**Exercise prompt:** Repeat every entry exactly. Pictures stay out.

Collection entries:

▼

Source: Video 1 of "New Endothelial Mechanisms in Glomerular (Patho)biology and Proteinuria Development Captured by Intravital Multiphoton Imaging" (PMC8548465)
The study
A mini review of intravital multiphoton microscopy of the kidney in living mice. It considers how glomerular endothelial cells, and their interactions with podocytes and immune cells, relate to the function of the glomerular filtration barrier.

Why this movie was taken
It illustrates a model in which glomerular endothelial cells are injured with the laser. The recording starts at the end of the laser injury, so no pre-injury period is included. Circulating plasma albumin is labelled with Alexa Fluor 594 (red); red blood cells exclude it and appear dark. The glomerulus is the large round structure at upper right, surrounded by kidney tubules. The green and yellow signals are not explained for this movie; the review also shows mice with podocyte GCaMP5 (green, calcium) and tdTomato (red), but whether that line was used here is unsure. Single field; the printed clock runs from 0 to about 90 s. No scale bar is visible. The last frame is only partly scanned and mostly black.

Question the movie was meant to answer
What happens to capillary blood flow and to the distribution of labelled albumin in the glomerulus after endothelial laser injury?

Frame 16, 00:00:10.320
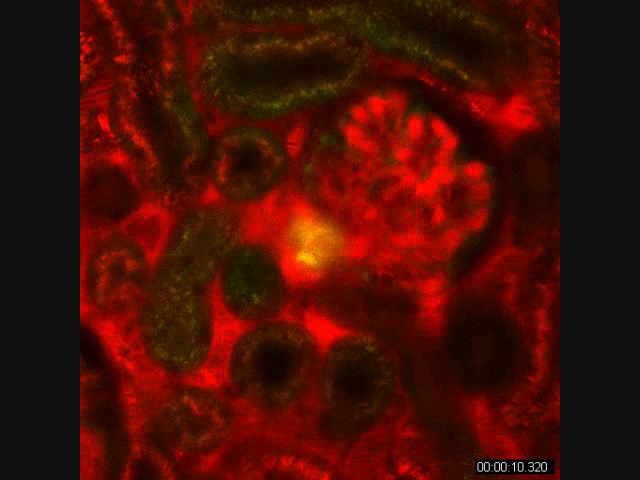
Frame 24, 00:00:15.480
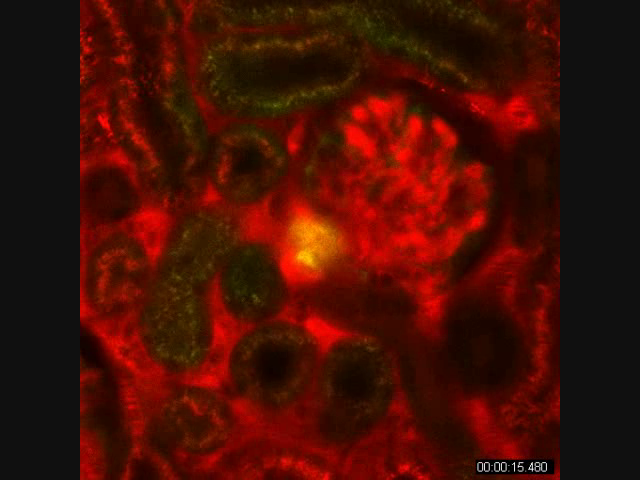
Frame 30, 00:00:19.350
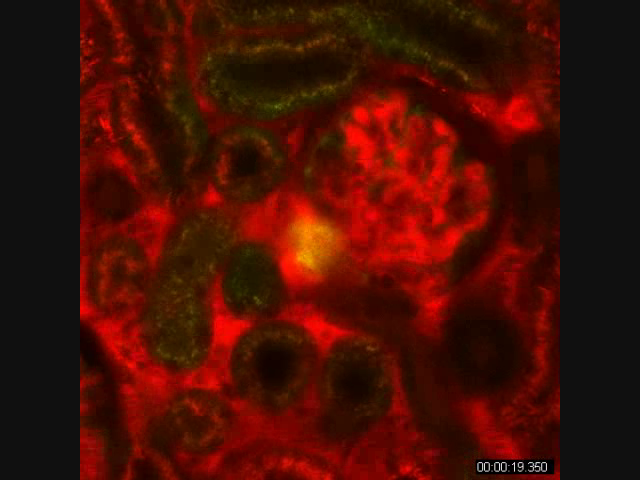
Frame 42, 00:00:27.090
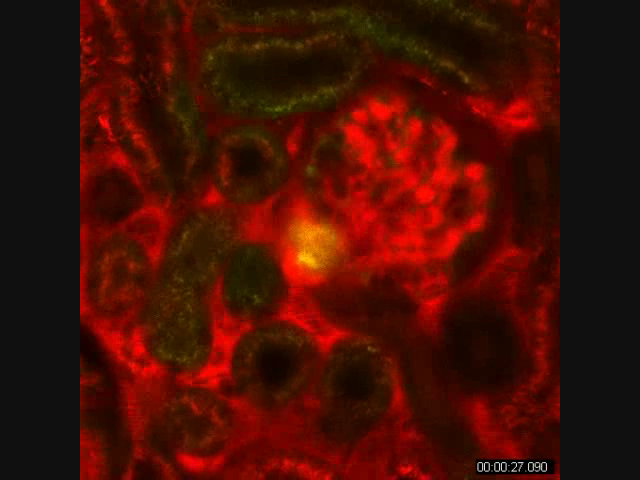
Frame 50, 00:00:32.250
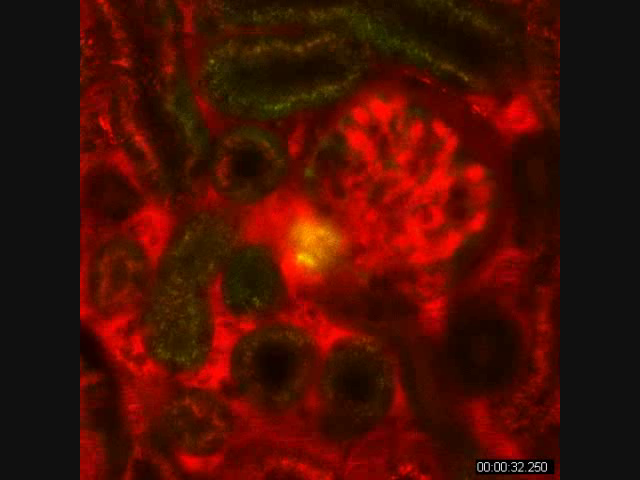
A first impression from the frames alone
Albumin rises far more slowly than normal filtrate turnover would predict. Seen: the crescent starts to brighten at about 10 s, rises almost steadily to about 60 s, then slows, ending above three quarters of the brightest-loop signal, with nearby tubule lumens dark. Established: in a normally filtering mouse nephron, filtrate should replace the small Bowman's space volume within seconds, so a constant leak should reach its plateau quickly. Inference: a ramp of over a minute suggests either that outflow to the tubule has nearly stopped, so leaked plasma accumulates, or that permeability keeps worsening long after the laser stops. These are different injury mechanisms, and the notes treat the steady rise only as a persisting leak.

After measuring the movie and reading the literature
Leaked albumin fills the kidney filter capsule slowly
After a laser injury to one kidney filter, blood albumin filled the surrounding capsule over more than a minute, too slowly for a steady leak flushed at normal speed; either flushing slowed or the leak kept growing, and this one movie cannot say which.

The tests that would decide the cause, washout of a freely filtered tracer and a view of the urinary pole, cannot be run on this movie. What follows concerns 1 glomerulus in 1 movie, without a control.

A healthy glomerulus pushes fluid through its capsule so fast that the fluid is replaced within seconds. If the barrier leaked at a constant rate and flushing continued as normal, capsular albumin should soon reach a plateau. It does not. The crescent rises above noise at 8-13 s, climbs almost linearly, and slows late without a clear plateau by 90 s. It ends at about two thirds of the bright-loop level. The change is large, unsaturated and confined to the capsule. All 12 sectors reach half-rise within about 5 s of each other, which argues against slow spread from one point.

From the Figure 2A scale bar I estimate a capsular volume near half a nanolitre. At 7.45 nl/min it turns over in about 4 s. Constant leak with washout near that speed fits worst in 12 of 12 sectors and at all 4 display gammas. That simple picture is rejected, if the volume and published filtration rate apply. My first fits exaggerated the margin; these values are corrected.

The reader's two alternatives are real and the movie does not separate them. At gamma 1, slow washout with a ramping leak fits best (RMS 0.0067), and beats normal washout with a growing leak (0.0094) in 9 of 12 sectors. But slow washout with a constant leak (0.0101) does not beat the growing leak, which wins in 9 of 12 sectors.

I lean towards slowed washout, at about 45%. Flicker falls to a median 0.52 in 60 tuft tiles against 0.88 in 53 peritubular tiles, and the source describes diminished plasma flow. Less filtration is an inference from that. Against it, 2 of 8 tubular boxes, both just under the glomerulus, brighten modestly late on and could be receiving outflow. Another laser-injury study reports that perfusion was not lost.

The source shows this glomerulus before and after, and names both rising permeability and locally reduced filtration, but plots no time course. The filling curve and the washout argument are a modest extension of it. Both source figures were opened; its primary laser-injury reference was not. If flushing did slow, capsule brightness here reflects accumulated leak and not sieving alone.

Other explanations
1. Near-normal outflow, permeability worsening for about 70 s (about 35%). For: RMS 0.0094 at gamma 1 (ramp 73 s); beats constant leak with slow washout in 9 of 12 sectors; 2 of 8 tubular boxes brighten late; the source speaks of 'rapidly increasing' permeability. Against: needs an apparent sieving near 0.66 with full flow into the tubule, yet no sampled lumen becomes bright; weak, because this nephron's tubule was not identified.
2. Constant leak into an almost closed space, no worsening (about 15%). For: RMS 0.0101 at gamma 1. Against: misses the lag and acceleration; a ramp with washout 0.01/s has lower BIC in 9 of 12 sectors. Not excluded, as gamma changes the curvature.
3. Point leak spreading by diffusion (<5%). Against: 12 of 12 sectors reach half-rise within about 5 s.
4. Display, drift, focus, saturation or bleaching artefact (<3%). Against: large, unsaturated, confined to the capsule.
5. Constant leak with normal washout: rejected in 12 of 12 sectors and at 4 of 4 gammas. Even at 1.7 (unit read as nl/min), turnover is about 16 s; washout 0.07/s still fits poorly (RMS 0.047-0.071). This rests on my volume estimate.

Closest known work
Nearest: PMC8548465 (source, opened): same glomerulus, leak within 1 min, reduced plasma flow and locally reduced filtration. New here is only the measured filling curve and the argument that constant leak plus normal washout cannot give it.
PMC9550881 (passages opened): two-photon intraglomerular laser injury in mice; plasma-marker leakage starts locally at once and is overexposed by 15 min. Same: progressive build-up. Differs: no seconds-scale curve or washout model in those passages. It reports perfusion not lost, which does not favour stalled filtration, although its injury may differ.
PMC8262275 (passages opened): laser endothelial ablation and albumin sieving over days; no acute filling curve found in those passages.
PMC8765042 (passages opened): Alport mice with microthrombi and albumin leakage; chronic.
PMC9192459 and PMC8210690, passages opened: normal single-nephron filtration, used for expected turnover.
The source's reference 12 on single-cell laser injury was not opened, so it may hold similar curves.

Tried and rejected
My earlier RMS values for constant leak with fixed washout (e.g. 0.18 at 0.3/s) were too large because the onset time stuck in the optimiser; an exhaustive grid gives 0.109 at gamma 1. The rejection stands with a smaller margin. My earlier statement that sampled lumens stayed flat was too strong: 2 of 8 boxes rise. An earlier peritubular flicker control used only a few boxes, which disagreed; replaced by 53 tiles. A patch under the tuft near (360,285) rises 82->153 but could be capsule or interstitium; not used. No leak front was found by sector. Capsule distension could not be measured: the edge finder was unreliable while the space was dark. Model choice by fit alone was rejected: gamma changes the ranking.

▲

**Completed task:**
Source: Video 1 of "New Endothelial Mechanisms in Glomerular (Patho)biology and Proteinuria Development Captured by Intravital Multiphoton Imaging" (PMC8548465)
The study
A mini review of intravital multiphoton microscopy of the kidney in living mice. It considers how glomerular endothelial cells, and their interactions with podocytes and immune cells, relate to the function of the glomerular filtration barrier.

Why this movie was taken
It illustrates a model in which glomerular endothelial cells are injured with the laser. The recording starts at the end of the laser injury, so no pre-injury period is included. Circulating plasma albumin is labelled with Alexa Fluor 594 (red); red blood cells exclude it and appear dark. The glomerulus is the large round structure at upper right, surrounded by kidney tubules. The green and yellow signals are not explained for this movie; the review also shows mice with podocyte GCaMP5 (green, calcium) and tdTomato (red), but whether that line was used here is unsure. Single field; the printed clock runs from 0 to about 90 s. No scale bar is visible. The last frame is only partly scanned and mostly black.

Question the movie was meant to answer
What happens to capillary blood flow and to the distribution of labelled albumin in the glomerulus after endothelial laser injury?

Frame 16, 00:00:10.320
Frame 24, 00:00:15.480
Frame 30, 00:00:19.350
Frame 42, 00:00:27.090
Frame 50, 00:00:32.250
A first impression from the frames alone
Albumin rises far more slowly than normal filtrate turnover would predict. Seen: the crescent starts to brighten at about 10 s, rises almost steadily to about 60 s, then slows, ending above three quarters of the brightest-loop signal, with nearby tubule lumens dark. Established: in a normally filtering mouse nephron, filtrate should replace the small Bowman's space volume within seconds, so a constant leak should reach its plateau quickly. Inference: a ramp of over a minute suggests either that outflow to the tubule has nearly stopped, so leaked plasma accumulates, or that permeability keeps worsening long after the laser stops. These are different injury mechanisms, and the notes treat the steady rise only as a persisting leak.

After measuring the movie and reading the literature
Leaked albumin fills the kidney filter capsule slowly
After a laser injury to one kidney filter, blood albumin filled the surrounding capsule over more than a minute, too slowly for a steady leak flushed at normal speed; either flushing slowed or the leak kept growing, and this one movie cannot say which.

The tests that would decide the cause, washout of a freely filtered tracer and a view of the urinary pole, cannot be run on this movie. What follows concerns 1 glomerulus in 1 movie, without a control.

A healthy glomerulus pushes fluid through its capsule so fast that the fluid is replaced within seconds. If the barrier leaked at a constant rate and flushing continued as normal, capsular albumin should soon reach a plateau. It does not. The crescent rises above noise at 8-13 s, climbs almost linearly, and slows late without a clear plateau by 90 s. It ends at about two thirds of the bright-loop level. The change is large, unsaturated and confined to the capsule. All 12 sectors reach half-rise within about 5 s of each other, which argues against slow spread from one point.

From the Figure 2A scale bar I estimate a capsular volume near half a nanolitre. At 7.45 nl/min it turns over in about 4 s. Constant leak with washout near that speed fits worst in 12 of 12 sectors and at all 4 display gammas. That simple picture is rejected, if the volume and published filtration rate apply. My first fits exaggerated the margin; these values are corrected.

The reader's two alternatives are real and the movie does not separate them. At gamma 1, slow washout with a ramping leak fits best (RMS 0.0067), and beats normal washout with a growing leak (0.0094) in 9 of 12 sectors. But slow washout with a constant leak (0.0101) does not beat the growing leak, which wins in 9 of 12 sectors.

I lean towards slowed washout, at about 45%. Flicker falls to a median 0.52 in 60 tuft tiles against 0.88 in 53 peritubular tiles, and the source describes diminished plasma flow. Less filtration is an inference from that. Against it, 2 of 8 tubular boxes, both just under the glomerulus, brighten modestly late on and could be receiving outflow. Another laser-injury study reports that perfusion was not lost.

The source shows this glomerulus before and after, and names both rising permeability and locally reduced filtration, but plots no time course. The filling curve and the washout argument are a modest extension of it. Both source figures were opened; its primary laser-injury reference was not. If flushing did slow, capsule brightness here reflects accumulated leak and not sieving alone.

Other explanations
1. Near-normal outflow, permeability worsening for about 70 s (about 35%). For: RMS 0.0094 at gamma 1 (ramp 73 s); beats constant leak with slow washout in 9 of 12 sectors; 2 of 8 tubular boxes brighten late; the source speaks of 'rapidly increasing' permeability. Against: needs an apparent sieving near 0.66 with full flow into the tubule, yet no sampled lumen becomes bright; weak, because this nephron's tubule was not identified.
2. Constant leak into an almost closed space, no worsening (about 15%). For: RMS 0.0101 at gamma 1. Against: misses the lag and acceleration; a ramp with washout 0.01/s has lower BIC in 9 of 12 sectors. Not excluded, as gamma changes the curvature.
3. Point leak spreading by diffusion (<5%). Against: 12 of 12 sectors reach half-rise within about 5 s.
4. Display, drift, focus, saturation or bleaching artefact (<3%). Against: large, unsaturated, confined to the capsule.
5. Constant leak with normal washout: rejected in 12 of 12 sectors and at 4 of 4 gammas. Even at 1.7 (unit read as nl/min), turnover is about 16 s; washout 0.07/s still fits poorly (RMS 0.047-0.071). This rests on my volume estimate.

Closest known work
Nearest: PMC8548465 (source, opened): same glomerulus, leak within 1 min, reduced plasma flow and locally reduced filtration. New here is only the measured filling curve and the argument that constant leak plus normal washout cannot give it.
PMC9550881 (passages opened): two-photon intraglomerular laser injury in mice; plasma-marker leakage starts locally at once and is overexposed by 15 min. Same: progressive build-up. Differs: no seconds-scale curve or washout model in those passages. It reports perfusion not lost, which does not favour stalled filtration, although its injury may differ.
PMC8262275 (passages opened): laser endothelial ablation and albumin sieving over days; no acute filling curve found in those passages.
PMC8765042 (passages opened): Alport mice with microthrombi and albumin leakage; chronic.
PMC9192459 and PMC8210690, passages opened: normal single-nephron filtration, used for expected turnover.
The source's reference 12 on single-cell laser injury was not opened, so it may hold similar curves.

Tried and rejected
My earlier RMS values for constant leak with fixed washout (e.g. 0.18 at 0.3/s) were too large because the onset time stuck in the optimiser; an exhaustive grid gives 0.109 at gamma 1. The rejection stands with a smaller margin. My earlier statement that sampled lumens stayed flat was too strong: 2 of 8 boxes rise. An earlier peritubular flicker control used only a few boxes, which disagreed; replaced by 53 tiles. A patch under the tuft near (360,285) rises 82->153 but could be capsule or interstitium; not used. No leak front was found by sector. Capsule distension could not be measured: the edge finder was unreliable while the space was dark. Model choice by fit alone was rejected: gamma changes the ranking.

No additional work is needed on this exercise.